朝堂之中有那么多内幕,我对他的话自然是无力反驳,静静的看着他,只觉从未有过的疲倦和无力。
我深吸一口气,垂眸道:“贝勒爷深思远虑,自然不是奴才一个下人比得上的,需要作甚么,只管坦白说,奴才但凡做得到的,必定万死不辞,可若是一味的算计利用,届时可别怪奴才,宁为玉碎不为瓦全!”,也不抬头看他,俯身拜了拜道:“若是无事,奴才便先告辞了”。
便是我叫四阿哥利用了,可宛姨总是因为听了我的话才选择自尽的,我胸中一腔无处发泄的愧疚,想要替她抱不平的憋屈却也只能拼命压抑着,我力量如此之薄弱,纵是知道真相也不过是跑到四阿哥跟前冷嘲热讽的奚落一番,根本就是于事无补的。
宛姨入殓已毕,我便再无出府的借口,加之康熙回朝,我愈发的闭门不出,每日不梳妆绾发,素斋白饭,只坐在院中的小杌上,摺叠拜祭所用的金元宝,银裸子,这一天刚过巳时一刻,纤云步履不稳的急色迈进,惊惶惶的对着檐下的我道:“朝上万岁给安二爷指婚了”。

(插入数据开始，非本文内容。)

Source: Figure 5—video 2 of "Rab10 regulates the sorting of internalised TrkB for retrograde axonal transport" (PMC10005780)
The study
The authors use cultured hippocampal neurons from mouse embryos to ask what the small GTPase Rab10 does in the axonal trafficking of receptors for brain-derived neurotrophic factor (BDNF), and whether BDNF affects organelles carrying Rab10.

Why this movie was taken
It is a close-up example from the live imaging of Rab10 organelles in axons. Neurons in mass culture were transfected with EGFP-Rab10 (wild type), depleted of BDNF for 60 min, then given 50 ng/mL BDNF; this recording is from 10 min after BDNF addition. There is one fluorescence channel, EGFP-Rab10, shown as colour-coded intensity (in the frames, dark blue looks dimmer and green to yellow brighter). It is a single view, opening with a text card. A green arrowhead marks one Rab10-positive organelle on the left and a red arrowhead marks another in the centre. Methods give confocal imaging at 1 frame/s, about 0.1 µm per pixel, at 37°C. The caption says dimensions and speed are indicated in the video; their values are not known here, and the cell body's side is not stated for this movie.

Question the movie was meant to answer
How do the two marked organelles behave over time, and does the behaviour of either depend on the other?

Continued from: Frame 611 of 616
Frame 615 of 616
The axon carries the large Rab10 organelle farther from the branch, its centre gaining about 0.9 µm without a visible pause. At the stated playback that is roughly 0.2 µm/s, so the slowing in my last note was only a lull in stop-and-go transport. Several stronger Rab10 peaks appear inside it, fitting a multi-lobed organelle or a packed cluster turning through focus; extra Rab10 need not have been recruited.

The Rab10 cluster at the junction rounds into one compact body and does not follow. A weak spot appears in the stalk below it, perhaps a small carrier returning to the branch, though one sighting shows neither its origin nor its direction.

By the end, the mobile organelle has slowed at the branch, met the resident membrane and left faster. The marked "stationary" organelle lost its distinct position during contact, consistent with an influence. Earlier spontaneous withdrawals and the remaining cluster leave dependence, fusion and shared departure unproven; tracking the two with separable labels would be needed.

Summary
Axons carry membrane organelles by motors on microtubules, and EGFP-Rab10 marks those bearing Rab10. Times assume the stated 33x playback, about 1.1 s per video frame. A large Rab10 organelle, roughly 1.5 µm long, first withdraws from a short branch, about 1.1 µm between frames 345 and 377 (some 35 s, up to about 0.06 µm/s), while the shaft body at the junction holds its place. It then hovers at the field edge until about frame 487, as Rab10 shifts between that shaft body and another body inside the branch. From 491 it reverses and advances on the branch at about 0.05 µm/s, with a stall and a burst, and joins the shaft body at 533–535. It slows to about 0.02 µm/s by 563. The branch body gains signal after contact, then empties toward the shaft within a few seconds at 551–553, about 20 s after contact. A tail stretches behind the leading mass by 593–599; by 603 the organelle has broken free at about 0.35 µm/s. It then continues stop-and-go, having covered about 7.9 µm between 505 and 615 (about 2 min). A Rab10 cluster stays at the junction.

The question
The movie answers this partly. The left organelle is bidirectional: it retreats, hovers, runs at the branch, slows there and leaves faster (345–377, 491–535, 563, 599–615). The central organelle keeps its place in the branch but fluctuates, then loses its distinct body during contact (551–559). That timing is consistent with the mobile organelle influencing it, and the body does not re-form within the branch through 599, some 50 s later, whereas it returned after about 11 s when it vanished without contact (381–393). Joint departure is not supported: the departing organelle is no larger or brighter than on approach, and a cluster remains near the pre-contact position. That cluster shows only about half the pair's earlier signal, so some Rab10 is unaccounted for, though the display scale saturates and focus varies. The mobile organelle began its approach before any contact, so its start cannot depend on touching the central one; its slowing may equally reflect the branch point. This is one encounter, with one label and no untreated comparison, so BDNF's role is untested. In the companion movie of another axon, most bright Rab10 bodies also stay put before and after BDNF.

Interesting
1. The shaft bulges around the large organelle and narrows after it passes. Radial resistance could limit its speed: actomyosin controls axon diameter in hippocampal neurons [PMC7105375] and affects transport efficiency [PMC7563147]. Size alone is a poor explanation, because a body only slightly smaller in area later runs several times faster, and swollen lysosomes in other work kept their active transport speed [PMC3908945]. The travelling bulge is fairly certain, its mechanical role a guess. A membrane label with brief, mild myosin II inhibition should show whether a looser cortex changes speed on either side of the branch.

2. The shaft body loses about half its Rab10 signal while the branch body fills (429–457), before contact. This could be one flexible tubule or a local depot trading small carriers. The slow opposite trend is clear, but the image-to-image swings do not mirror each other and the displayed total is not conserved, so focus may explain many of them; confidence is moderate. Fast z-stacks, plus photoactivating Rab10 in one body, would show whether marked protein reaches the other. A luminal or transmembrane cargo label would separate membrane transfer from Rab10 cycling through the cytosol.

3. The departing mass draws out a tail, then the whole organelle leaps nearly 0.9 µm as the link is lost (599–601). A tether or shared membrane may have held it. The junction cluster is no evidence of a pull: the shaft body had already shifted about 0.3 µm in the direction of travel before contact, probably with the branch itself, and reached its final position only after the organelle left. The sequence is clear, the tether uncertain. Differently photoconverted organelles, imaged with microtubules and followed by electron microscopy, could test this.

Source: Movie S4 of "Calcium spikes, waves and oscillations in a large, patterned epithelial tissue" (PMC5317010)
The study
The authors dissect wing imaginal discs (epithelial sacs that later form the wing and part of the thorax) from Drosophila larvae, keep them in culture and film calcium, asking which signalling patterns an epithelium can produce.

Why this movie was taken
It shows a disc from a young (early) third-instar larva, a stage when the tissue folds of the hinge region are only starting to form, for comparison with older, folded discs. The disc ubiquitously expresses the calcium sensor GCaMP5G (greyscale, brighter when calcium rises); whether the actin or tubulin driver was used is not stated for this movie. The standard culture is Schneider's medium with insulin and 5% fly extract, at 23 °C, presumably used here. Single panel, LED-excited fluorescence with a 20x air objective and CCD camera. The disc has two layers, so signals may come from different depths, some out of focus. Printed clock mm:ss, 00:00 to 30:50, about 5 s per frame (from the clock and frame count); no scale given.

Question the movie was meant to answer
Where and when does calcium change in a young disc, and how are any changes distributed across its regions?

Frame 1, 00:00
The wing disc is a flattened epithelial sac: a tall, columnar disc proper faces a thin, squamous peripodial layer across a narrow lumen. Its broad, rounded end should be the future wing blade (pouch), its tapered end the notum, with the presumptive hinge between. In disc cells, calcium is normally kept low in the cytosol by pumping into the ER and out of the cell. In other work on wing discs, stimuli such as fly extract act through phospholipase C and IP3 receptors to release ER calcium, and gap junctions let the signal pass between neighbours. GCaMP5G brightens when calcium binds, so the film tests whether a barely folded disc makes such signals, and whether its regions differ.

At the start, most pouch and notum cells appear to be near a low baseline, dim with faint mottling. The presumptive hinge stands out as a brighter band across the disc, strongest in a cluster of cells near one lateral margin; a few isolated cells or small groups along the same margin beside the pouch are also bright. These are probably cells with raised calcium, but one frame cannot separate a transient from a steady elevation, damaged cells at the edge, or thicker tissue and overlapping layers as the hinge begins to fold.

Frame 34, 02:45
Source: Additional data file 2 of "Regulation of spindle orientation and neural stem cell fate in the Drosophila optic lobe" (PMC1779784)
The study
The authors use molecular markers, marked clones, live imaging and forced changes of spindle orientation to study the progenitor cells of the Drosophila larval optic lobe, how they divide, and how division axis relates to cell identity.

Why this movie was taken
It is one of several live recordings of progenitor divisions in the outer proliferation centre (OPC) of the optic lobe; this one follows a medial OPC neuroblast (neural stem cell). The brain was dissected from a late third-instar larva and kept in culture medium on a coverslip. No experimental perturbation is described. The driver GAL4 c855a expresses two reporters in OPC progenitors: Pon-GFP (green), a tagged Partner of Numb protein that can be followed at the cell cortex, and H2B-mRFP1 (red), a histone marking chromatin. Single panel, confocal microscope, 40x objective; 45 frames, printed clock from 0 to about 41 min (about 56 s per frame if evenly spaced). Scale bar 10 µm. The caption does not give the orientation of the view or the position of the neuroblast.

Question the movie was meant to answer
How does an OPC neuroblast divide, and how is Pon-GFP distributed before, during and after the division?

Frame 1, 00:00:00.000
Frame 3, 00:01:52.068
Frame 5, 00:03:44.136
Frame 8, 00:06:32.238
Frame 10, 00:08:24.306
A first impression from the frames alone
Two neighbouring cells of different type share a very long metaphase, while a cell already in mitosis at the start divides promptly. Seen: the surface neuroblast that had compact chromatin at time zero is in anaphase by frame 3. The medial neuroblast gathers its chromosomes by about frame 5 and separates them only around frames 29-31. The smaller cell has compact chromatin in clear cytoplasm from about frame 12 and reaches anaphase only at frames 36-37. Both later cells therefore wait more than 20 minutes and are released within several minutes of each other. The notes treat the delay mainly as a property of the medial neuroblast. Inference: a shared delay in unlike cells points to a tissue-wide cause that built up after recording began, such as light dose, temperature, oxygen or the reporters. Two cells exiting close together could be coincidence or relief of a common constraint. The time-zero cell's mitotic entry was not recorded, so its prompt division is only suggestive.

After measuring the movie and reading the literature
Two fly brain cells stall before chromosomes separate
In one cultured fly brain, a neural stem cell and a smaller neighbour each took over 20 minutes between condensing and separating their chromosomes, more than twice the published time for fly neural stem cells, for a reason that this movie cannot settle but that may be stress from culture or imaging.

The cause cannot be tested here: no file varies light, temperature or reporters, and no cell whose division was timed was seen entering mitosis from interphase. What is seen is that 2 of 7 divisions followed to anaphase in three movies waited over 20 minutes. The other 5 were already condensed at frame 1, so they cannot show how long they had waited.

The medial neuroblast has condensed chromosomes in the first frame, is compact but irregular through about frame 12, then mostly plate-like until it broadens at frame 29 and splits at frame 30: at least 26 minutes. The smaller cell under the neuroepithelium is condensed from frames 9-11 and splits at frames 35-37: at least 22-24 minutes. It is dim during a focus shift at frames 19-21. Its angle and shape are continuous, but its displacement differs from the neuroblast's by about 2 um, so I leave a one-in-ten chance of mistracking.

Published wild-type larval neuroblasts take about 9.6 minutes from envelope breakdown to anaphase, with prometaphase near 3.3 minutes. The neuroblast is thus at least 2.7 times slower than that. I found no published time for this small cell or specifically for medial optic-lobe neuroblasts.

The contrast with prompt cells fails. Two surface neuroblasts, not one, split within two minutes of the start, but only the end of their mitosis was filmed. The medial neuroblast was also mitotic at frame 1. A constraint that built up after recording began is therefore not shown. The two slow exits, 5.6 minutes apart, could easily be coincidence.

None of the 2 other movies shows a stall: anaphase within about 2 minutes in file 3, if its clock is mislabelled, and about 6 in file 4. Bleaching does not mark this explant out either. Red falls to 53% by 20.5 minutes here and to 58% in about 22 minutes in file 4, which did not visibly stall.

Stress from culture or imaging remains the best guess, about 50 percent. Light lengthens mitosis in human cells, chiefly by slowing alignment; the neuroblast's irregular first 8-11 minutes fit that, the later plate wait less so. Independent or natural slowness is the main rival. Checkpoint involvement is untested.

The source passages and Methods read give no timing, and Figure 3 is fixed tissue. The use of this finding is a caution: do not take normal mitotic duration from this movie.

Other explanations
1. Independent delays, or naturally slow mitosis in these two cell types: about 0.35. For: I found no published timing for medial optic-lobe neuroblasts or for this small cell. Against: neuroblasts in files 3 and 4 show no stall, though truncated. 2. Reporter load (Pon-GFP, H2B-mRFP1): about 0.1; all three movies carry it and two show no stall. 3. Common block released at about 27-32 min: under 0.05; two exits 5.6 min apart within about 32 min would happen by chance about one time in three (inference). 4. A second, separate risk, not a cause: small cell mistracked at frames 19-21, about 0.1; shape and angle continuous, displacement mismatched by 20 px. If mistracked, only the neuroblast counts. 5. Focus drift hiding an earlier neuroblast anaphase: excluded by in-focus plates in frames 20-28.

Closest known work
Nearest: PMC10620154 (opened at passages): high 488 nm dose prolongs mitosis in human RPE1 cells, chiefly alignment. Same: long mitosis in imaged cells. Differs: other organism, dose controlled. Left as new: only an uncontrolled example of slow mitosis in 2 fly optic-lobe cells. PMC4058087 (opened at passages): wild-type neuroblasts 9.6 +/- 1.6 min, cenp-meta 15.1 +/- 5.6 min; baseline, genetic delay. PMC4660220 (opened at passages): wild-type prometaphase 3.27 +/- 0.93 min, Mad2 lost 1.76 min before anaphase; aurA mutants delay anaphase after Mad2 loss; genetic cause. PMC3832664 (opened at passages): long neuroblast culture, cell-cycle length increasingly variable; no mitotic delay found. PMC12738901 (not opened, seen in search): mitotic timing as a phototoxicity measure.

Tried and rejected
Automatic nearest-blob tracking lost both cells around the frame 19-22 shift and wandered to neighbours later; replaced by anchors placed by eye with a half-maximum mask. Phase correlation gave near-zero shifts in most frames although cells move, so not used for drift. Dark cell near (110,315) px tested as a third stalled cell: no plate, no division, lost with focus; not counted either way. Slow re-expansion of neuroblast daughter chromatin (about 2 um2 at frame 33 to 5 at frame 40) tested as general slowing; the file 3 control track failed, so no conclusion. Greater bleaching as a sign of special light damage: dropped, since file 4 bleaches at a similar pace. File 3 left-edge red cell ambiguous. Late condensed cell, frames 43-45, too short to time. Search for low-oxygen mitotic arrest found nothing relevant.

我心里激灵灵的一颤,顾不得头晕訇然站起,面色与手中飘忽而去的金纸同色等同,脊骨冷意暗浮,咬紧下唇,哑声问她,“你从哪里听的消息?可靠吗?”
她稍见踟躇,探前低声道:“奴才才刚在健柏院前遇着了十三爷,是他要我转告姑娘的!!”。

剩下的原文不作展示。